_TASK INSTRUCTIONS:_
What you return should match the data word for word, minus the images.

[Start of section]

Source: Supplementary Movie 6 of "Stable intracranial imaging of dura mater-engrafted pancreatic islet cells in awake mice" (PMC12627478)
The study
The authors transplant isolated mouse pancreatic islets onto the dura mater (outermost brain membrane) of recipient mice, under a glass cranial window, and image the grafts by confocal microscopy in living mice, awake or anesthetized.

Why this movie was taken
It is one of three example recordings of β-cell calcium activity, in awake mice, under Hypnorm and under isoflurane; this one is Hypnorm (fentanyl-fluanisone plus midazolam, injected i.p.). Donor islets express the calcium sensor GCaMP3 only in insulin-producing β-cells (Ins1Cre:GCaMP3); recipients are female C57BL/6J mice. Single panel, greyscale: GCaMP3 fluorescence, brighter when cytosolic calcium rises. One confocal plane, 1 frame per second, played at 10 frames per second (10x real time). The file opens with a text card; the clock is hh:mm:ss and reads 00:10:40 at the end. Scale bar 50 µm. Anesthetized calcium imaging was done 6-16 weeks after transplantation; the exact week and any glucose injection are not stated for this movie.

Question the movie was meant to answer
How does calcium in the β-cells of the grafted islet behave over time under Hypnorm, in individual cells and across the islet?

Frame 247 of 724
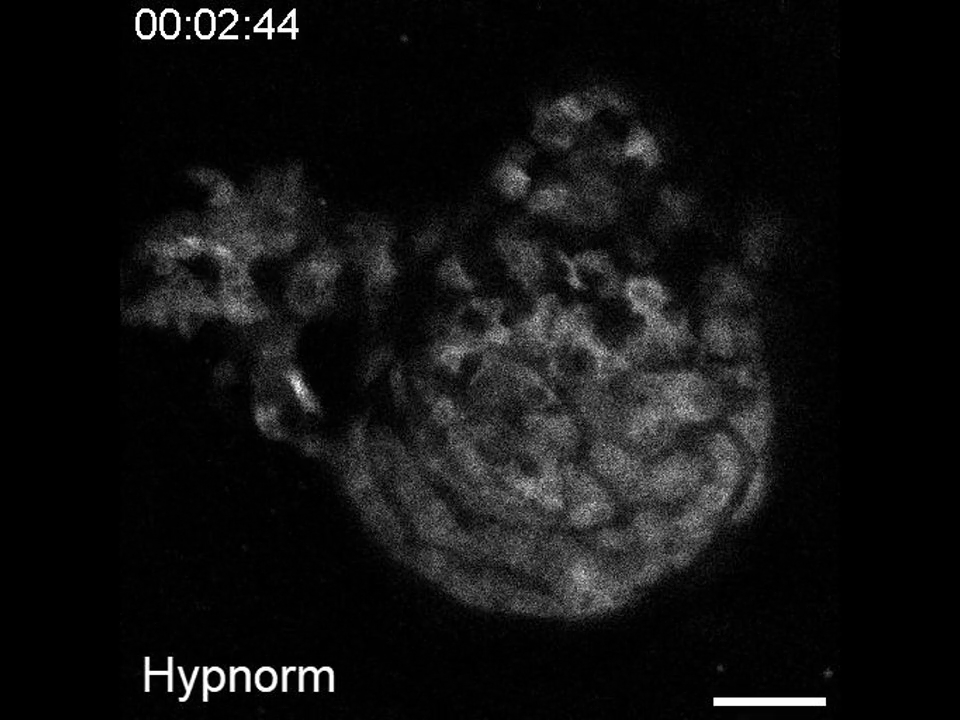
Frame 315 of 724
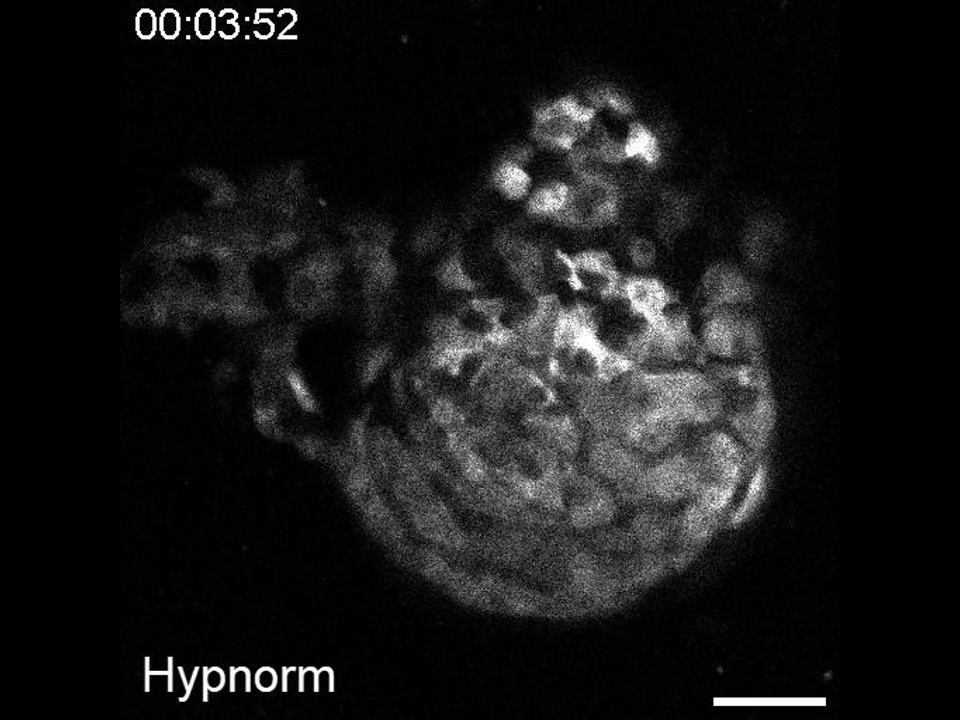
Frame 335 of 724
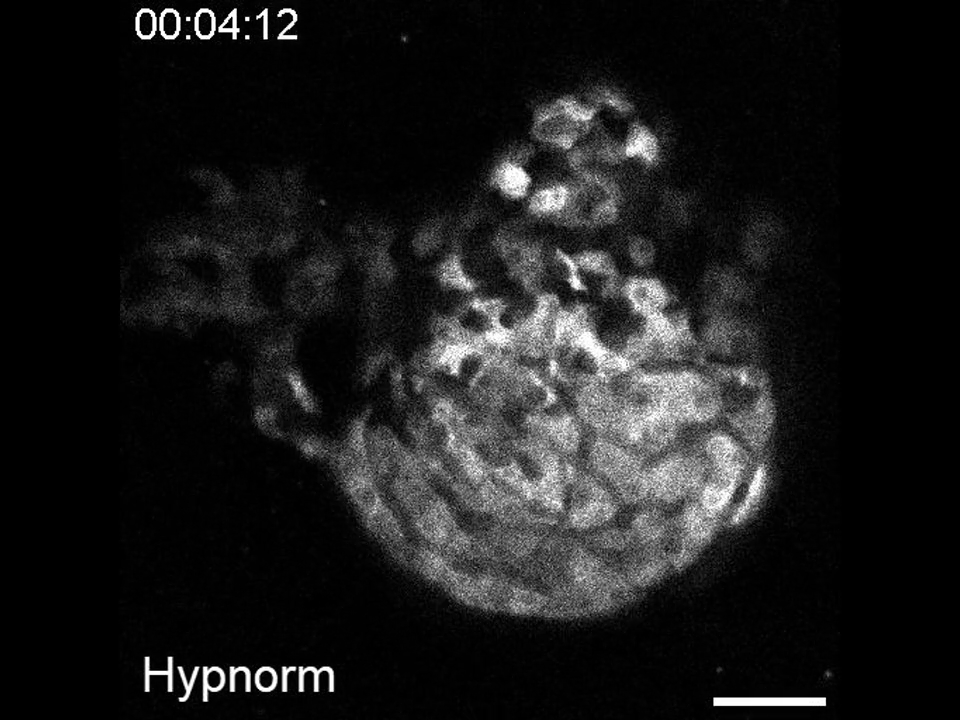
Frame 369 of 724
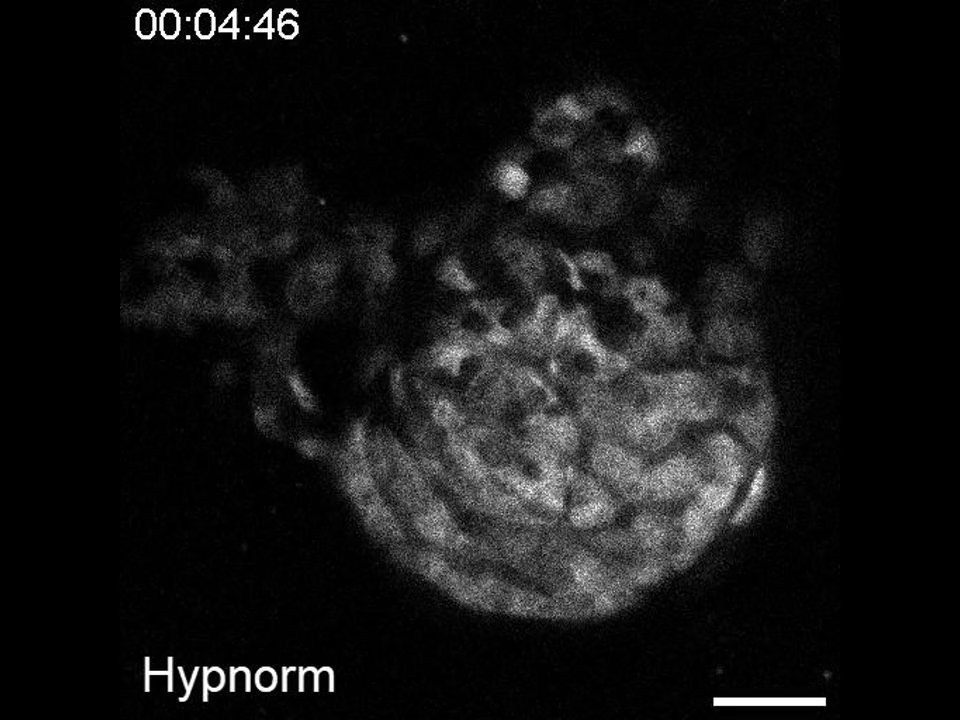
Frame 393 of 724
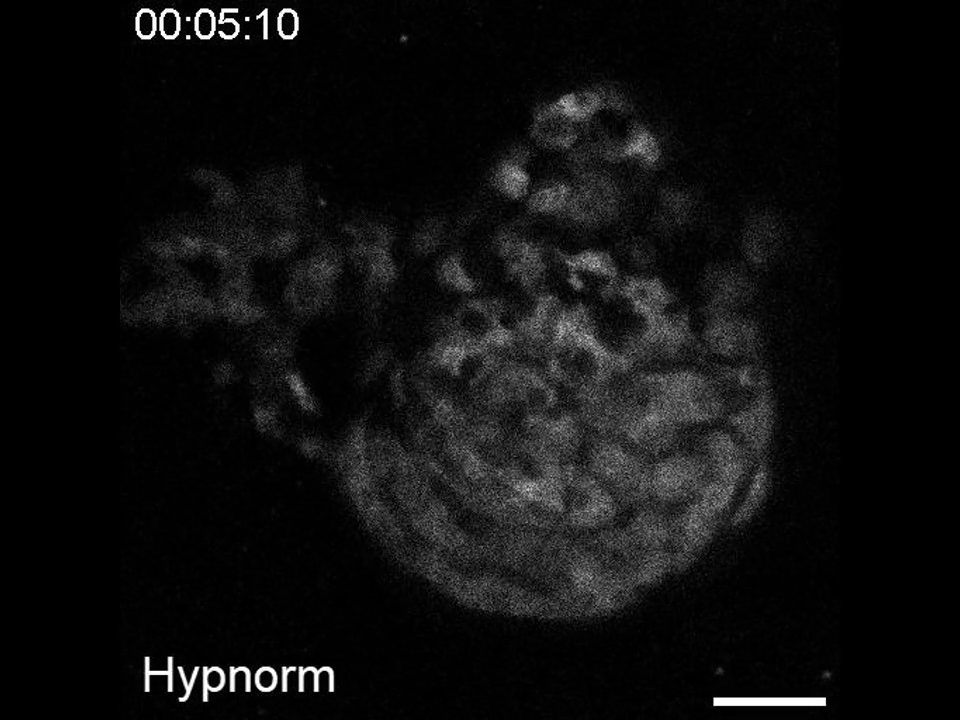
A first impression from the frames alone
Extension skips a whole slow phase while its fast pulses continue. Seen in frames: the extension joins the body's first phase late (bright at 2:24-2:36), stays low through the second (3:52-4:46) apart from brief pulses about 12-13 s apart, and joins again in the third and fourth. Established: in mouse islets fast bursting usually rides on slow metabolic waves. Inference: here the fast oscillator runs without the slow one, so the extension may have stayed refractory after its late first phase, giving a missed beat as in weakly driven oscillators. The slow phase may need local metabolic recovery rather than only electrical input from the body.

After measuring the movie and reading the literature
Islet fringe misses one slow calcium beat
In one recording under anesthesia, a loose fringe of beta-cells beside a grafted islet sat out one of the islet's four slow calcium waves while still giving small quick pulses, something not seen in four other recordings.

What cannot be tested comes first: this is one skipped phase, in one islet, in the only Hypnorm recording available, with no metabolic, voltage or coupling signal. The event is solid; its cause is not established.

The event. The body of the islet makes four slow calcium phases. In the second, 180 of 183 small areas of the body rise, but only 1 of 45 areas of the loose left extension does; in the first phase 41 of those 45 rose. The level between pulses does not rise in the extension. Drift and light spill are excluded. Small pulses continue about every 12 s.

Three details narrow the first reading. The skip is graded: the stalk joining extension to body partly rises, 6 of 8 areas. The extension is not one unit: in the third phase the inner part rejoins fully (13 of 13) but the far tip hardly does (1 of 25). And it is not the only region out of step: late in the movie 23 of 28 areas of the upper lobe are active while 0 of 183 in the body are.

Comparison. One detector applied to all movies finds 20 extension misses here in body phase 2, but 0 of 508 area-phases in the same islet awake, 1 of 786 under isoflurane, and 0 of 3973 and 3 of 3021 in a second graft. Awake, the far extension leads the body by 32-42 s in 4 of 4 cycles; under isoflurane it stays within 8 s in 6 of 6. Drug, day and focal plane are not separable.

Mechanism, inferred. I favour regional slow oscillators with limited coupling that slipped in this session, about 60%. Against it, the extension starts phases three and four close to the body, and the upper lobe's timing is loose under isoflurane too. A refractory extension is possible, but its first phase was only 6-16 s late and it stayed low for 118 s, longer than its awake or isoflurane rests. That a fast oscillator ran with no slow one is too strong, since all extension pulses stopped once the body phase ended. Those pulses may be driven from the body side: they match stalk pulses 6 of 6 and right-body ripples 5 of 6, where about half would match by chance. Yet correlation with the body is near zero, and the far tip later pulses strongly while the body is nearly quiet.

The paper does not report this; Figure 4f crops the extension out. Nearest known is regional asynchrony in vivo in Robo-deficient islets. What is left as new is one region of a non-mutant graft missing a slow beat, still pulsing, then rejoining in part. Repeated Hypnorm and awake sessions of lobed grafts would test it.

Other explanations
1. Refractory after a late phase (reader's idea), about 35% as a contributor. For: 62 s from extension-cell off (168) to body-right on (230). Against: "late" is only 6-16 s; it stayed low to 286 s, 118 s after its own phase, longer than rests of about 56-90 s awake and 68-76 s under isoflurane. Its other Hypnorm rest was also 116 s (464 to 580), so recovery would have to be generally slower in this session. Dependence on lateness: 1 event, untestable.
2. Slower local oscillator, no missed beat: about 40%, overlaps the best explanation. For: onset intervals 280 then 188 s, smooth decline to one minimum near 330 s. Against: close onset with the body in phases 3 and 4.
3. Fast oscillator without a slow one (reader's wording), about 15%. Against: in the far left pulse size falls through the skip, and throughout the extension pulses stop at 290-340 s. Not uniform: pulses in the extension cell and stalk do not shrink before 286 s.
4. Pulses driven from the body or stalk, about 45%, raised after the recount. For: stalk pulses match 6 of 6, body right 5 of 6, body lower-left 4 of 6 within 2 s (with 7 body peaks in 70 s about half would match by chance); amplitude largest in the stalk, which leads by about 1 s; pulses stop when the body phase ends. Against: body correlation 0.02-0.22, no surrogate test significant, including the stalk (p=0.29); at 490-570 s the far left pulses strongly (RMS 8.2) with body RMS 0.5-2.
5. Drift, focus, bleaching, spill: under 3%.
6. Local perfusion or glucose difference: about 15%, no data.

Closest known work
NEAREST: PMC8289414 (opened, a check, passages). Intravital mouse islets; controls are highly synchronous; some Robo beta-knockout islets have distinct areas synchronous locally but not with distant areas; mixed fast and slow oscillations occur in vivo. Same: regional independence tied to architecture. Left as new: a region of a non-mutant graft that misses one slow phase, with fast pulses continuing, and rejoins later.
PMC8021717 (opened, a check, passages): slices; fast activity peaks with the slow component, the link can be weak, slow events are phase-shifted and shifts change over time. Different: slow layer is described as more global than the fast one.
PMC11820133 (opened, a check, passages): the wave axis changes substantially in 57% of 25 islets. Different: no missed region seen in the passages read.
Not opened: PMC10803032 and PMC10557430 (coupling and metabolic synchronisation).

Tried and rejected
Drift, duplicates, brightness spill: rejected. Skips in other movies: searched with a detector that finds the skip here; 0 of 4 movies. An earlier lenient version for Movies 9 and 10 had no positive control, so a check replaces it. Body drive of the pulses: correlation and surrogates show no significant body link, but only about 30 samples and low power; peak matching leans the other way. Unresolved. Late-phase dependence: one event, cannot be tested. "Extension as one unit": rejected, far tip and inner part differ in phase 3. Awake rest times are approximate because single pulses split the threshold crossings. Narrow-window detector also flags one top-lobe tile in phase 1 and one other tile in phase 4.

[End of section]

_EXPECTED OUTPUT:_
Source: Supplementary Movie 6 of "Stable intracranial imaging of dura mater-engrafted pancreatic islet cells in awake mice" (PMC12627478)
The study
The authors transplant isolated mouse pancreatic islets onto the dura mater (outermost brain membrane) of recipient mice, under a glass cranial window, and image the grafts by confocal microscopy in living mice, awake or anesthetized.

Why this movie was taken
It is one of three example recordings of β-cell calcium activity, in awake mice, under Hypnorm and under isoflurane; this one is Hypnorm (fentanyl-fluanisone plus midazolam, injected i.p.). Donor islets express the calcium sensor GCaMP3 only in insulin-producing β-cells (Ins1Cre:GCaMP3); recipients are female C57BL/6J mice. Single panel, greyscale: GCaMP3 fluorescence, brighter when cytosolic calcium rises. One confocal plane, 1 frame per second, played at 10 frames per second (10x real time). The file opens with a text card; the clock is hh:mm:ss and reads 00:10:40 at the end. Scale bar 50 µm. Anesthetized calcium imaging was done 6-16 weeks after transplantation; the exact week and any glucose injection are not stated for this movie.

Question the movie was meant to answer
How does calcium in the β-cells of the grafted islet behave over time under Hypnorm, in individual cells and across the islet?

Frame 247 of 724
Frame 315 of 724
Frame 335 of 724
Frame 369 of 724
Frame 393 of 724
A first impression from the frames alone
Extension skips a whole slow phase while its fast pulses continue. Seen in frames: the extension joins the body's first phase late (bright at 2:24-2:36), stays low through the second (3:52-4:46) apart from brief pulses about 12-13 s apart, and joins again in the third and fourth. Established: in mouse islets fast bursting usually rides on slow metabolic waves. Inference: here the fast oscillator runs without the slow one, so the extension may have stayed refractory after its late first phase, giving a missed beat as in weakly driven oscillators. The slow phase may need local metabolic recovery rather than only electrical input from the body.

After measuring the movie and reading the literature
Islet fringe misses one slow calcium beat
In one recording under anesthesia, a loose fringe of beta-cells beside a grafted islet sat out one of the islet's four slow calcium waves while still giving small quick pulses, something not seen in four other recordings.

What cannot be tested comes first: this is one skipped phase, in one islet, in the only Hypnorm recording available, with no metabolic, voltage or coupling signal. The event is solid; its cause is not established.

The event. The body of the islet makes four slow calcium phases. In the second, 180 of 183 small areas of the body rise, but only 1 of 45 areas of the loose left extension does; in the first phase 41 of those 45 rose. The level between pulses does not rise in the extension. Drift and light spill are excluded. Small pulses continue about every 12 s.

Three details narrow the first reading. The skip is graded: the stalk joining extension to body partly rises, 6 of 8 areas. The extension is not one unit: in the third phase the inner part rejoins fully (13 of 13) but the far tip hardly does (1 of 25). And it is not the only region out of step: late in the movie 23 of 28 areas of the upper lobe are active while 0 of 183 in the body are.

Comparison. One detector applied to all movies finds 20 extension misses here in body phase 2, but 0 of 508 area-phases in the same islet awake, 1 of 786 under isoflurane, and 0 of 3973 and 3 of 3021 in a second graft. Awake, the far extension leads the body by 32-42 s in 4 of 4 cycles; under isoflurane it stays within 8 s in 6 of 6. Drug, day and focal plane are not separable.

Mechanism, inferred. I favour regional slow oscillators with limited coupling that slipped in this session, about 60%. Against it, the extension starts phases three and four close to the body, and the upper lobe's timing is loose under isoflurane too. A refractory extension is possible, but its first phase was only 6-16 s late and it stayed low for 118 s, longer than its awake or isoflurane rests. That a fast oscillator ran with no slow one is too strong, since all extension pulses stopped once the body phase ended. Those pulses may be driven from the body side: they match stalk pulses 6 of 6 and right-body ripples 5 of 6, where about half would match by chance. Yet correlation with the body is near zero, and the far tip later pulses strongly while the body is nearly quiet.

The paper does not report this; Figure 4f crops the extension out. Nearest known is regional asynchrony in vivo in Robo-deficient islets. What is left as new is one region of a non-mutant graft missing a slow beat, still pulsing, then rejoining in part. Repeated Hypnorm and awake sessions of lobed grafts would test it.

Other explanations
1. Refractory after a late phase (reader's idea), about 35% as a contributor. For: 62 s from extension-cell off (168) to body-right on (230). Against: "late" is only 6-16 s; it stayed low to 286 s, 118 s after its own phase, longer than rests of about 56-90 s awake and 68-76 s under isoflurane. Its other Hypnorm rest was also 116 s (464 to 580), so recovery would have to be generally slower in this session. Dependence on lateness: 1 event, untestable.
2. Slower local oscillator, no missed beat: about 40%, overlaps the best explanation. For: onset intervals 280 then 188 s, smooth decline to one minimum near 330 s. Against: close onset with the body in phases 3 and 4.
3. Fast oscillator without a slow one (reader's wording), about 15%. Against: in the far left pulse size falls through the skip, and throughout the extension pulses stop at 290-340 s. Not uniform: pulses in the extension cell and stalk do not shrink before 286 s.
4. Pulses driven from the body or stalk, about 45%, raised after the recount. For: stalk pulses match 6 of 6, body right 5 of 6, body lower-left 4 of 6 within 2 s (with 7 body peaks in 70 s about half would match by chance); amplitude largest in the stalk, which leads by about 1 s; pulses stop when the body phase ends. Against: body correlation 0.02-0.22, no surrogate test significant, including the stalk (p=0.29); at 490-570 s the far left pulses strongly (RMS 8.2) with body RMS 0.5-2.
5. Drift, focus, bleaching, spill: under 3%.
6. Local perfusion or glucose difference: about 15%, no data.

Closest known work
NEAREST: PMC8289414 (opened, a check, passages). Intravital mouse islets; controls are highly synchronous; some Robo beta-knockout islets have distinct areas synchronous locally but not with distant areas; mixed fast and slow oscillations occur in vivo. Same: regional independence tied to architecture. Left as new: a region of a non-mutant graft that misses one slow phase, with fast pulses continuing, and rejoins later.
PMC8021717 (opened, a check, passages): slices; fast activity peaks with the slow component, the link can be weak, slow events are phase-shifted and shifts change over time. Different: slow layer is described as more global than the fast one.
PMC11820133 (opened, a check, passages): the wave axis changes substantially in 57% of 25 islets. Different: no missed region seen in the passages read.
Not opened: PMC10803032 and PMC10557430 (coupling and metabolic synchronisation).

Tried and rejected
Drift, duplicates, brightness spill: rejected. Skips in other movies: searched with a detector that finds the skip here; 0 of 4 movies. An earlier lenient version for Movies 9 and 10 had no positive control, so a check replaces it. Body drive of the pulses: correlation and surrogates show no significant body link, but only about 30 samples and low power; peak matching leans the other way. Unresolved. Late-phase dependence: one event, cannot be tested. "Extension as one unit": rejected, far tip and inner part differ in phase 3. Awake rest times are approximate because single pulses split the threshold crossings. Narrow-window detector also flags one top-lobe tile in phase 1 and one other tile in phase 4.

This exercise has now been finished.